■ EXERCISE MATERIALS
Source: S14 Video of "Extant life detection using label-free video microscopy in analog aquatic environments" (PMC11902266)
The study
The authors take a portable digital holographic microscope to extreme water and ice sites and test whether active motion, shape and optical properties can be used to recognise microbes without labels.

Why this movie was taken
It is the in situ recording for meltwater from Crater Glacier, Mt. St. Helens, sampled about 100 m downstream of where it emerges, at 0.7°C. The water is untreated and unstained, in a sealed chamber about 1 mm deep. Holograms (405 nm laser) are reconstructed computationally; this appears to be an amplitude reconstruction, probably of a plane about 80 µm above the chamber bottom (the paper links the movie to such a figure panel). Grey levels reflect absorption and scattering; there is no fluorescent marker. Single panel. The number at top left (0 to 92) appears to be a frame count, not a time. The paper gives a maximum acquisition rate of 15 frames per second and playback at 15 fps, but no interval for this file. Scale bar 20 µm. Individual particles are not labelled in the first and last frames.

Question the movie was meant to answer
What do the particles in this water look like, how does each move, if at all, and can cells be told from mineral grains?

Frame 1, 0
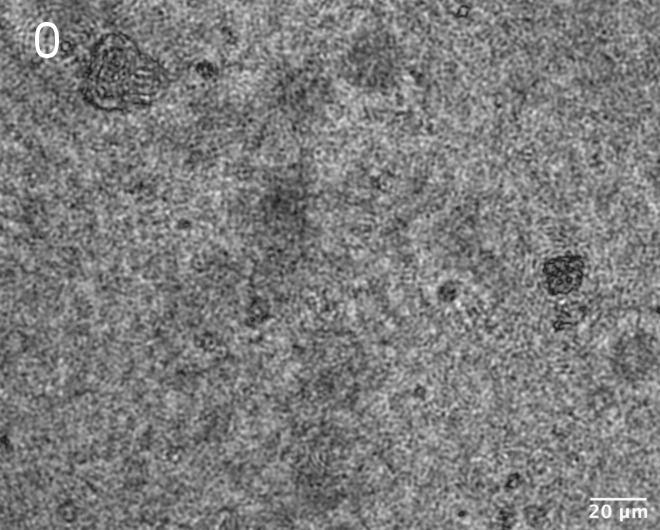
Glacial meltwater is a dilute mix of ground rock and sparse life. In other glacier-fed waters it carries cold-adapted bacteria, flagellated or encysted algae, sometimes protists, and organic flocs that bind cells to grains; at Mt. St. Helens the mineral share is probably volcanic glass and ash. At 0.7°C water is almost twice as viscous as at room temperature, so Brownian jitter is weak and grains should mostly drift or sink together. A cell driving flagella or cilia spends ATP to move independently of its neighbours, and the recording tests for that difference.

At the start, the water holds few particles. The largest, near the frame count, is about 25–30 µm across, with a thin irregular outline, layered interior and pale body: perhaps a translucent mineral flake, a protist or an empty shell. A compact body about 14 µm wide is darker and lumpy inside, fitting a granular cell, a cyst or a mineral-organic aggregate. Pigments absorb at 405 nm, but so do iron-bearing minerals, and edges scatter, so darkness alone cannot decide. Smaller bodies of roughly 3–7 µm could be single cells or grains; the smallest bacteria would be hard to separate from speckle. One frame shows no motion, so nothing here is yet identifiable as alive.

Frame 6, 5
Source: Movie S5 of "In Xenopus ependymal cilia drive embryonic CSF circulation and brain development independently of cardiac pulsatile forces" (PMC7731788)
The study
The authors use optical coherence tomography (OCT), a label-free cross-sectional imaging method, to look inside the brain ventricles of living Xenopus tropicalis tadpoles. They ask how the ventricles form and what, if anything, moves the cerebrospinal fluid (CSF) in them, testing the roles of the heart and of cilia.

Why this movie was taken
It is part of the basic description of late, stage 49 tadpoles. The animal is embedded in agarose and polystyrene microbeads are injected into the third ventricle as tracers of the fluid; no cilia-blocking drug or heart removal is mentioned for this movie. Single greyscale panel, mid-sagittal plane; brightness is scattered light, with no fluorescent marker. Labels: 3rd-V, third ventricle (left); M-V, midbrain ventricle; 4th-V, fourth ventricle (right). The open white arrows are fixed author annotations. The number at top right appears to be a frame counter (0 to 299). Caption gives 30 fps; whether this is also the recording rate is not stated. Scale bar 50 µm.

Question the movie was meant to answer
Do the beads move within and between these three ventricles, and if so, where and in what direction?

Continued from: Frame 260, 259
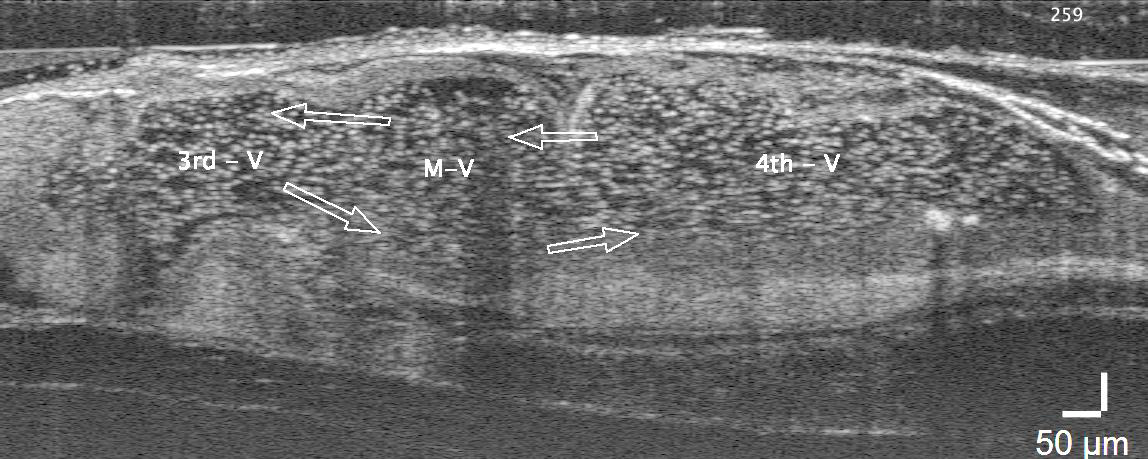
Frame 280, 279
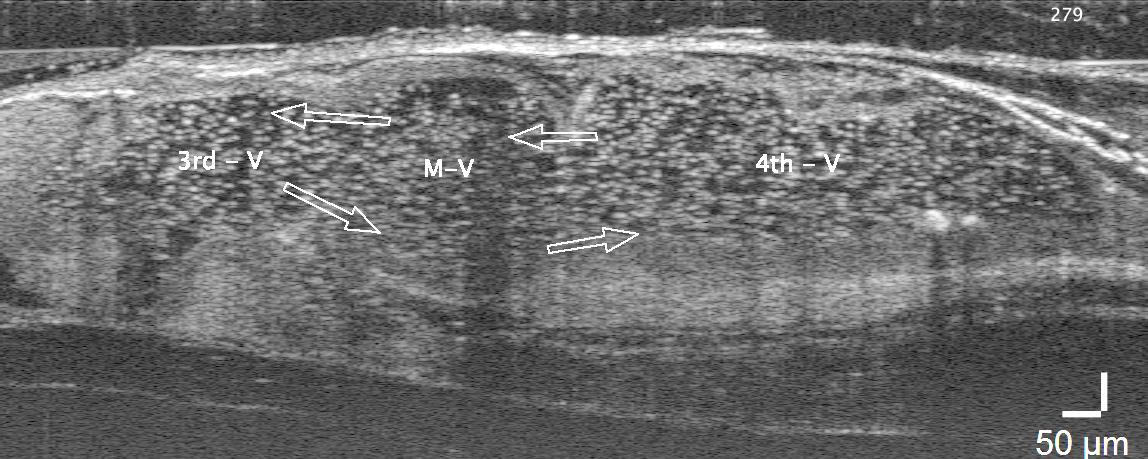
The circulation holds its pattern and the brain stays at rest, with landmarks within about a micrometre. The bead-poor patches at the front of the thickened roof come and go where the headward stream beneath the choroid plexus meets the smaller cell behind the fold and both turn toward the floor. Fluid crosses this place at about 5 µm per frame, so beads there are replaced within a few frames while the flow itself stays put. That explains a recurring place with ever-changing beads.

Tailward flow along the hindbrain floor, about 3 µm per frame, and headward flow under the plexus and fold both continue, so the two limbs of the loop remain in balance.

The roof stream ahead of the midbrain quickens at 273, 18 frames after 255, so the rhythm in fluid speed persists although the brain does not move visibly. The plexus openings return to view without any tissue displacement. The midbrain pocket stays bead-poor.

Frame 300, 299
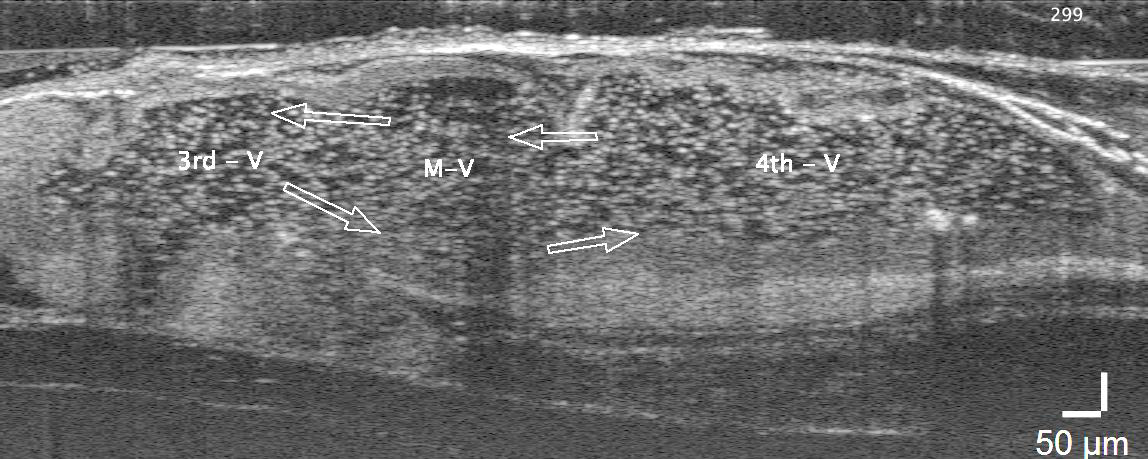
The CSF is still circulating in the same directions when the movie ends: tailward along the hindbrain floor at about 3 µm per frame, headward beneath the choroid plexus at about 6, under the fold, and over the roof into the third ventricle at 3.7. The roof stream quickens once more at 291. Its maxima have recurred every 18–19 frames almost throughout, disturbed mainly by the second brain movement. This is probably the heartbeat, or another body rhythm such as throat pumping; the beating organ is out of view.

The brain stays at rest to within about 1.5 µm, and nothing shifts near 286. A dark patch above the floor at 296–299 lies over a fixed shadow in the tissue, so shading probably exaggerates it; the bead pattern around it keeps moving tailward.

Steady opposed streams with a small pulse on top suit cilia as the main drive and the heart as a modulator, but nothing in this movie separates them. The midbrain pocket has stayed bead-poor to the end.

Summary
The tadpole's third, midbrain and fourth ventricles form one CSF space, narrowed but not closed by a fold between midbrain and hindbrain. From clock 0 to 299, fluid circulates through it in a stable two-way pattern. A deep layer runs tailward along the floor (about 3 µm per frame in the hindbrain, up to 6 in the midbrain), rises at the rear of the fourth ventricle and returns headward beneath the choroid plexus (5–6), under the fold (about 1.7) and over the roof into the third ventricle (about 3.5). If recording was at 30 fps, this is roughly 50–190 µm/s. No chamber fills or empties because the two layers balance.

Two things modulate the flow. The roof stream ahead of the midbrain pulses by about 20% every 18–19 frames without reversing during quiet spells. Twice, peaking at 69 and 200–201, the whole brain slides about 10 µm tailward and recovers over some 20 frames; the roof stream nearly stalls, then surges.

The driver is not tested here. Motile cilia are needed for normal CSF flow in Xenopus laevis (PMC3848805). In the authors' companion movies, circulation persists after cardiac ablation, and beads around the fourth-ventricle choroid plexus almost stop after nickel chloride. That points to cilia as the main drive, though nickel is not specific to cilia.

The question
Yes. Beads move within and between all three ventricles: headward in the dorsal layer and tailward in the ventral layer, as the authors' arrows state. Individual beads can be followed headward from the fourth to the midbrain ventricle and from there to the third, and a few tailward from the third to the midbrain ventricle. From midbrain to fourth ventricle, the deep stream was too fast and dim to follow single beads, but the pattern moves tailward. Within the fourth ventricle, a large cell under the choroid plexus and a smaller, opposite cell behind the fold meet and turn toward the floor. Similar dorsal–ventral opposition was seen in the aqueduct of Xenopus laevis (PMC3350447), and similar cells in younger Xenopus tropicalis (PMC6470164).

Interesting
First, the 18–19-frame pulse is about 98 per minute at 30 fps, close to the 110–140 beats per minute reported for Xenopus tropicalis hearts (PMC5307353). The rhythm is clear; its cardiac source is likely but unproven, since throat pumping could do the same and a companion stage 49 tadpole showed it only weakly. Simultaneous heart recording, or this measurement before and after heart arrest, would decide.

Second, the pocket beneath the midbrain roof stays bead-poor from 0 to 299. A similar crescent appears in the companion bead-injected tadpole, where no membrane crosses that site before injection, so a poorly exchanged recess is more likely than a closed cavity. Smaller tracers and three-dimensional OCT would test this.

Third, the openings in the fourth-ventricle roof flicker from frame to frame while tissue beside them is still, probably because blood cells cross choroid plexus vessels. Stopping the heart should abolish the flicker. The two brain slides are 131 frames apart, too rare for a heartbeat; paralysis would show whether they are muscle contractions.

■ ASSIGNMENT
The answer is a single number, the count of lines in the records that contain the string "free".

■ TASK RESPONSE
2